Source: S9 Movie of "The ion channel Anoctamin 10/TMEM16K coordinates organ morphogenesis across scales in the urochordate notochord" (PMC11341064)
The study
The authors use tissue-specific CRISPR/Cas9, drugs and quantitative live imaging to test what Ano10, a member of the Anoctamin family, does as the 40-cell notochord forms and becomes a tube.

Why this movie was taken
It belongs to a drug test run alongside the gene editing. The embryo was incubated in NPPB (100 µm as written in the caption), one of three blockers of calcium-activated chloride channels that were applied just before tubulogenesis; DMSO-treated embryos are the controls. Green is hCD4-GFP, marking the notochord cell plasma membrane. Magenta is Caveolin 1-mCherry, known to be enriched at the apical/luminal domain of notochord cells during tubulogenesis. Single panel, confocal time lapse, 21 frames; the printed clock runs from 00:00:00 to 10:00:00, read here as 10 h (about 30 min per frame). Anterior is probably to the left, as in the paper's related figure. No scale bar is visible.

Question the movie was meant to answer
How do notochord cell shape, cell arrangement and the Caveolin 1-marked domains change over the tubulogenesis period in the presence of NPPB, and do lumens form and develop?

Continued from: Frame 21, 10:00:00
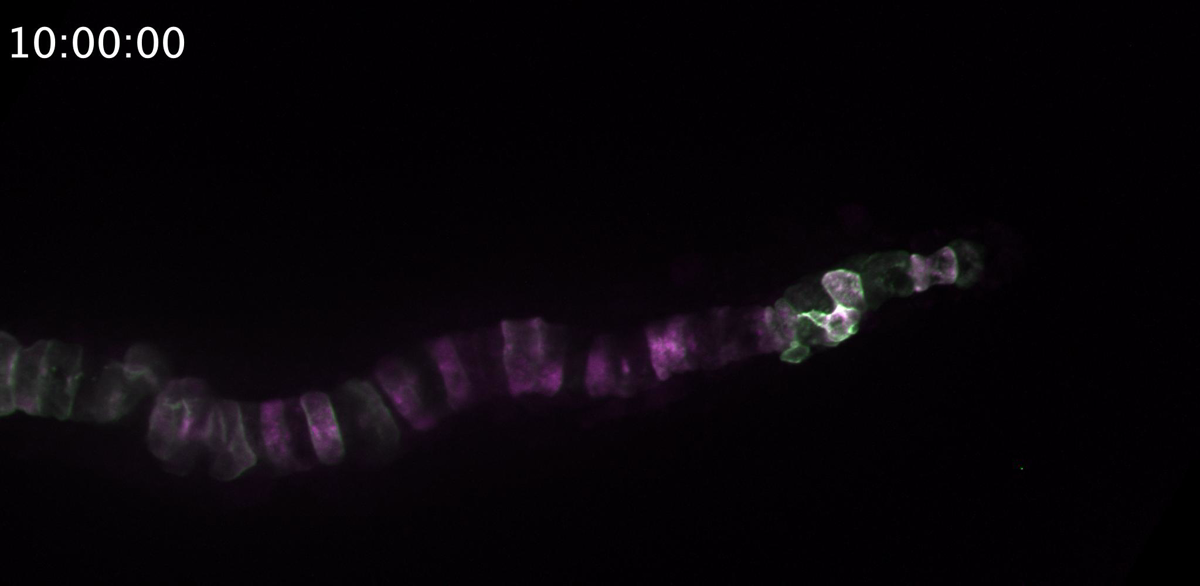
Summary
The Ciona notochord stiffens the larval tail. Normally its 40 post-mitotic cells line up in single file, elongate, and open fluid-filled lumens between neighbours that later join into a tube. Ion and water transport probably drives lumen growth, and NPPB should disturb chloride exit. Here the cells began as mostly stacked drums, with misalignment already present anteriorly and posteriorly (00:00). Within 30 minutes the rod shortened by about one-sixth, most strongly in the posterior half of the mid-notochord, where drums became thinner along the axis and taller. It settled by 01:30, regained about 5% by 04:00, then largely stalled while bowing more, ending about 14% shorter than it began. Individual cells kept reshaping, most strongly in the posterior misaligned group, which never formed a single file and carried a lasting bud from 07:00. Caveolin 1 moved between cell interiors and edges, and from about 06:30 concentrated at a few contacts. No recognisable lumen opened by 10:00.

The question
The movie answers partly. Shape and arrangement are fairly clear: drums are compressed by 01:30 and most stay tall and thin at 04:00, while the posterior cells remain side by side from 00:00 to 10:00. Caveolin 1 remains mostly across cell bodies or broad faces. A few contacts hold longer-lived foci: one posterior face in the mid-notochord recurrently from 04:00 to about 09:00, the drum ahead of it from 08:00 to 10:00, and the anterior overlapping group from about 06:30. No lens-shaped lumen or continuous tube is visible. In the study's DMSO movie, domed lumens are visible by 02:30 and a continuous tube by the end, and small lumens edged by Caveolin 1 appear in the T16A inhibitor and NS3728 movies, so the same markers can reveal lumens. Mosaic labelling and limited resolution could still hide tiny pockets, and starting stages may differ. One embryo, already irregular, cannot show that NPPB caused the failure or that Ano10 was its target.

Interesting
1. The rod shortens and widens early and barely recovers (00:00 versus 01:30 and 10:00), while faint bodies beside it keep their spacing. That argues against whole-tail contraction. Loss of the actomyosin ring that normally lengthens these cells at constant volume (PMC3913557), weakened sheath constraint or altered cell volume could explain it. I am confident of the change, not the cause. Image actomyosin, measure cell volumes in 3D and wash out NPPB.
2. Caveolin 1 gathers along internal contacts in the anterior overlapping group from about 06:30, and at mid-height on a mid-notochord drum's posterior face from 08:00, and both last to 10:00. Polarity may begin without lumen opening. My confidence is low to moderate, because overlapping membranes or aggregates could look alike. Image with finer depth sampling alongside a Par-complex marker and an extracellular dextran.
3. A membrane-bounded bud on the posterior group's flank persists from 07:00 to 10:00. It may be a protrusion, an extruded fragment or early cell damage. Normal notochord blebs retract within minutes (PMC3913557), so persistence is unusual, but identity is unknown. Use faster imaging with actin and cell-death markers, and check for it in repeat DMSO and other-blocker embryos.

> [Task instructions] Every line holding the word "Anoctamin" should be copied out of the material.

> [Result]
Source: S9 Movie of "The ion channel Anoctamin 10/TMEM16K coordinates organ morphogenesis across scales in the urochordate notochord" (PMC11341064)
The authors use tissue-specific CRISPR/Cas9, drugs and quantitative live imaging to test what Ano10, a member of the Anoctamin family, does as the 40-cell notochord forms and becomes a tube.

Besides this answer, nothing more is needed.